Nuffield Department of Clinical Neuroscience, University of Oxford, Oxford X3 9DU, U.K.
MRC Brain Network Dynamics Unit, University of Oxford, Oxford X1 3TH, U.K.
Neural Comput. 2023 Aug 7;35(9):1481-1528. doi: 10.1162/neco_a_01601.
Understanding the effect of spike-timing-dependent plasticity (STDP) is key to elucidating how neural networks change over long timescales and to design interventions aimed at modulating such networks in neurological disorders. However, progress is restricted by the significant computational cost associated with simulating neural network models with STDP and by the lack of low-dimensional description that could provide analytical insights. Phase-difference-dependent plasticity (PDDP) rules approximate STDP in phase oscillator networks, which prescribe synaptic changes based on phase differences of neuron pairs rather than differences in spike timing. Here we construct mean-field approximations for phase oscillator networks with STDP to describe part of the phase space for this very high-dimensional system. We first show that single-harmonic PDDP rules can approximate a simple form of symmetric STDP, while multiharmonic rules are required to accurately approximate causal STDP. We then derive exact expressions for the evolution of the average PDDP coupling weight in terms of network synchrony. For adaptive networks of Kuramoto oscillators that form clusters, we formulate a family of low-dimensional descriptions based on the mean-field dynamics of each cluster and average coupling weights between and within clusters. Finally, we show that such a two-cluster mean-field model can be fitted to synthetic data to provide a low-dimensional approximation of a full adaptive network with symmetric STDP. Our framework represents a step toward a low-dimensional description of adaptive networks with STDP, and could for example inform the development of new therapies aimed at maximizing the long-lasting effects of brain stimulation.

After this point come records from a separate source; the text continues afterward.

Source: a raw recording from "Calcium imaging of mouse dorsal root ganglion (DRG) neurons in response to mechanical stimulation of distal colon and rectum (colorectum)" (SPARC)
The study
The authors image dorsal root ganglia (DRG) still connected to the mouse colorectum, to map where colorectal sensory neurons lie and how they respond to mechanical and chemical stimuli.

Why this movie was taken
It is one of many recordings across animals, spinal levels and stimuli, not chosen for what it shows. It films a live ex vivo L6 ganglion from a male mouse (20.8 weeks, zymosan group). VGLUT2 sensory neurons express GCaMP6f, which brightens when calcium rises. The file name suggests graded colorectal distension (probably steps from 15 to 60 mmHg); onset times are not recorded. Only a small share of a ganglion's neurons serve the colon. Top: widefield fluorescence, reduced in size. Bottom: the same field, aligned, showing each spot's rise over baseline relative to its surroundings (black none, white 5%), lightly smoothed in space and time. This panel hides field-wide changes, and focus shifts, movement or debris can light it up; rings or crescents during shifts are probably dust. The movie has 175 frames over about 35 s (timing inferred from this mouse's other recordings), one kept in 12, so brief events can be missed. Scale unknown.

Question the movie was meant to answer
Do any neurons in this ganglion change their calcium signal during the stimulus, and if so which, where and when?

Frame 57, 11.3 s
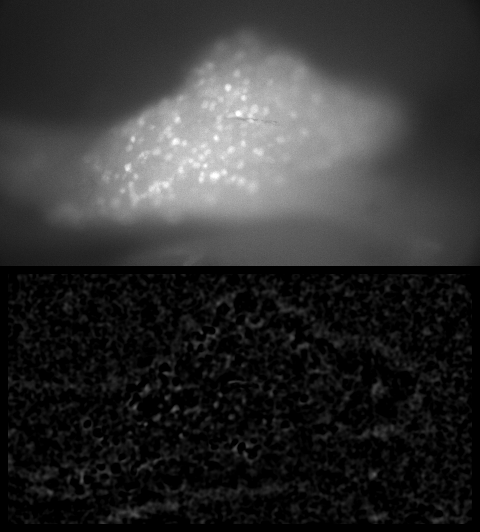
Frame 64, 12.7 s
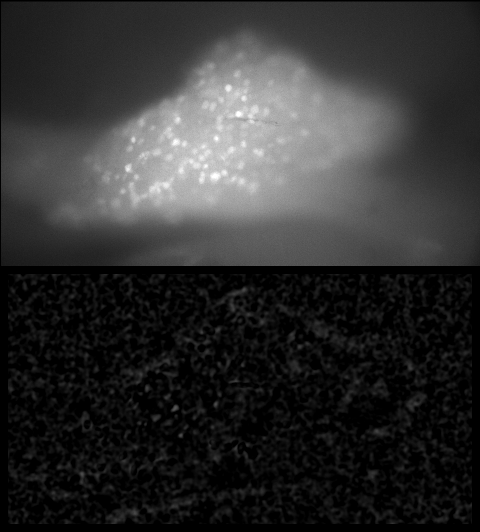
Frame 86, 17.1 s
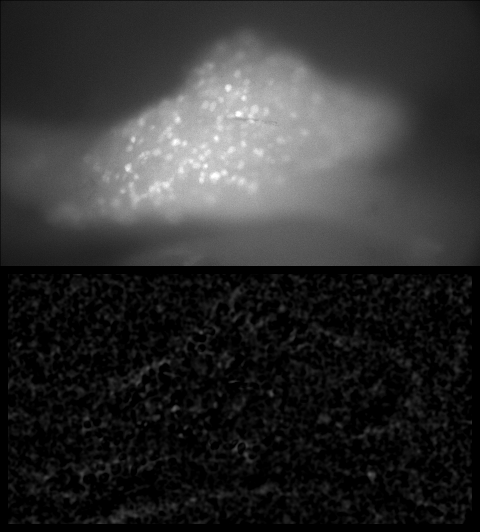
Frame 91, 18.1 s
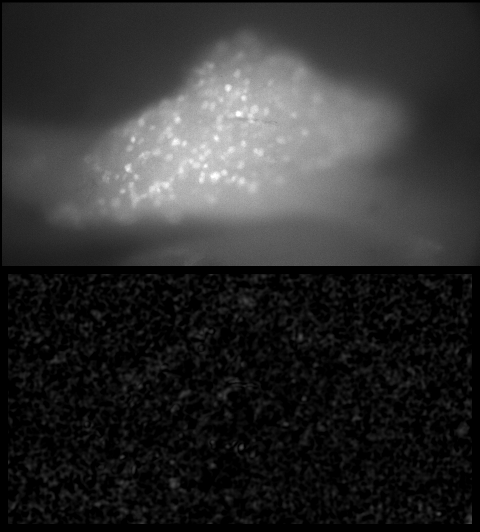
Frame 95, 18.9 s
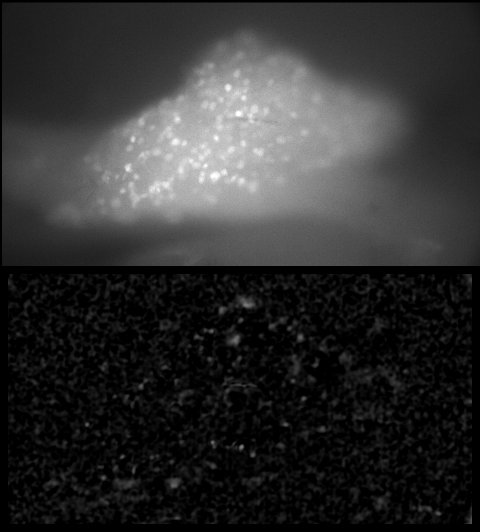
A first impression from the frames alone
A deep site rises about 1.6 to 2.4 s after each of the first three displacements: a possible delayed distension response. Frames and notes: the patch is present from about 7.0 to 8.8 s, climbs from about 13.5 s to a peak near 15.7 s, and rises weakly near 20.5 to 21.1 s. The ganglion shifts at about 5.4, 11.6 and 18.1 s, so each rise starts roughly 1.6, 1.9 and 2.4 s into a hold. The notes judged each episode alone as not marking an onset and never joined them into a repeat, and the summary does not list this site as a candidate. Shared tilt should appear with the shift, not 2 s later. Inference: axonal conduction over the short colorectal pathway should take well under a second, so a lag of this size would need a slow pressure ramp, a reflex contraction of the gut wall, a chemical mediator released by stretch, or chance. Against it: the patch is weak (about 1% at 8 s), it brightens again near 22.5 s at the end of the hold, and no comparable rise is evident in the fourth hold, where refocusing could mask it.

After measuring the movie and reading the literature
A sensory neuron brightens late during gut stretch
In one film of a mouse ganglion still wired to the gut, one blurred, cell-sized spot brightened about two to three seconds into three of four gut stretches, but not the strongest, and it also brightened once without stretch, so a true late response cannot be told from the cell's own slow rhythm.

What counts against a distension response comes first. The deciding tests, recorded pressure, repeats at this depth and a film without stimulus, cannot be run. The late rise appears in 3 of 4 holds in 1 film, fails in the strongest hold, is absent from 2 of 2 other testable distension films, and the same site rises once in a shear film, near the end of flow. With focus and motion regressed out, locking is unconvincing, p 0.07 to 0.34.

The observation itself holds. The ganglion moves in four growing steps of about five seconds, at 5.1, 11.4, 17.9 and 24.4 s, as in the laboratory's published protocol. At about (250,67) a compact blob brightens by 1.7 to 2.5% at its centre, broader and weaker than an in-focus active cell; that it is a neuron below focus is inference. In holds 1 to 3 it is brighter late than early by 5 to 10 times the spread of 728 other positions, the only such site in the film. Half-rise comes 1.7, 2.7 and 2.6 s after onset. It is present in the fluorescence panel before normalisation or filtering, so the display did not create it. Movement explains it poorly: hold 1 hardly creeps, hold 4 moves most and shows no rise, and no neighbour follows.

The cause is open. Randomly timed events would line up this well in about 0.6% of cases, before allowing for windows and a site picked after the fact. That argues against scattered firing but not against a rhythm: the three peaks are about 7.3 s apart, the lag lengthens from 3.35 to 4.8 s, and a 7.3-s cycle fits better than one near the 6.4-s step interval (R2 0.61 against 0.43). Three peaks cannot prove a rhythm. A neuron at (230,72) in the other distension film responds promptly at 4 of 4 steps, so pressure is not generally slow, although that cell does not repeat cleanly in the main film.

I favour ongoing slow activity (about 48%) over a late response (about 37%); wall creep, contraction or a mediator are untested. The nearest paper opened, PMC6513768, classes L6 neurons by threshold, and the passages I read name no late responder; spontaneous calcium activity in inflammation is known (PMC11017743). What is left is one site, three holds, one film.

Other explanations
1. Late distension response (about 37%). For: 3 of 4 holds, z 5-10, unique site, chance p about 0.006 before selection. Against: absent in the strongest hold, though the published muscular classes keep responding at higher pressure; lag varies; 0 of 2 other distension films; one rise in shear; regressed test p 0.07 to 0.34. Possible routes (wall creep, contraction, mediator) are untested; the 2021 Krebs recipe lists no nifedipine, so contraction is not excluded. A generally slow pressure ramp is unlikely: (230,72) in Lyr2 rises promptly, within about 0.8 s, at 4 of 4 steps. But that control does not repeat cleanly in the main film at (235,71): prompt z 3.0, -0.5, 8.4, 2.2.
2. Focus or tilt artefact (about 10%). For: slow creep in holds 2 and 3, weaker lock after regression. Against: isolated blob, no ring, no neighbour follows, hold 1 hardly creeps, hold 4 moves most and gives nothing.
3. Shadow of a neighbour near (235,71) (under 5%): correlation -0.24; blob centred on the site.
4. Noise (under 1%): checks.

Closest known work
Nearest opened: PMC6513768 (passages only): same laboratory, mouse L6, 5-s distension steps, same scoring rule; classes by threshold, no late responder in the passages seen. PMC7991386 (opened): same apparatus and stimulus, as above. PMC11017743 (opened, passages only): spontaneous calcium transients in mouse L4 DRG in inflammation, silenced by lidocaine on the nerve; same kind of ongoing activity, but in vivo, GCaMP6s, no gut stimulus. What is left as new: one site with late rises in 3 of 4 steps, cause undecided. Seen as abstracts only, not opened: PMC7811974 (spontaneous activity in S1/L6 C-nociceptive neurons, rat colitis) and PMC4983075 (bladder afferents depend on pressure history, cat). Searches for delayed colorectal responses found no direct match.

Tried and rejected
Lyr1 and Lyr2 as simultaneous planes (the paper describes two cameras): not supported, the cell near (308,92) is active at different times in the two films; treated as separate runs. First displacement trace counted borders at the wrong scale and showed false second jumps; corrected in a check. Best-lag circular-shift test is not specific: it also gives p 0.00 for (307,93) in Lyr2, a cell with one large event near 8 s, and for (296,98) in the main film, so it is not used as proof of locking. Survey regression over-corrects and was not used for timing. T13 as replicate: no clear steps. In 20200414, two weak prompt sites (z 3.2-4.9) lie at threshold and are not interpreted.
Processing: measurements used the upper fluorescence panel, re-aligned to subpixel, not the normalised lower panel, so the lower panel's baseline and smoothing did not create the rise. My own band-pass could shape weak signals, but the blob is also in unfiltered difference images. Keeping 1 frame in 12 hides brief spikes but is unlikely to make a local 2-s rise; size reduction and any resampling of the deposited file (a check says its frame rate and pixel size do not fit) leave absolute lags dependent on the inferred time base.

理解尖峰时间依赖可塑性(STDP)的影响对于阐明神经网络如何在长时间尺度上发生变化以及设计旨在调节神经障碍中此类网络的干预措施至关重要。然而,进展受到与具有 STDP 的神经网络模型进行模拟相关的巨大计算成本的限制,并且缺乏可以提供分析见解的低维描述。相位差依赖可塑性(PDDP)规则在相位振荡器网络中近似 STDP,该规则根据神经元对的相位差而不是尖峰时间的差异来规定突触变化。在这里,我们构建了具有 STDP 的相位振荡器网络的平均场近似,以描述这个非常高维系统的部分相空间。我们首先表明,单谐波 PDDP 规则可以近似简单形式的对称 STDP,而多谐波规则则需要准确地近似因果 STDP。然后,我们推导出了平均 PDDP 耦合权重随网络同步的演化的精确表达式。对于形成簇的 Kuramoto 振荡器的自适应网络,我们基于每个簇的平均场动力学和簇间和簇内的平均耦合权重来制定一组低维描述。最后,我们表明,这种两簇平均场模型可以拟合合成数据,为具有对称 STDP 的全自适应网络提供低维近似。我们的框架代表了朝着具有 STDP 的自适应网络的低维描述迈出的一步,例如,可以为旨在最大化脑刺激的持久效果的新疗法的开发提供信息。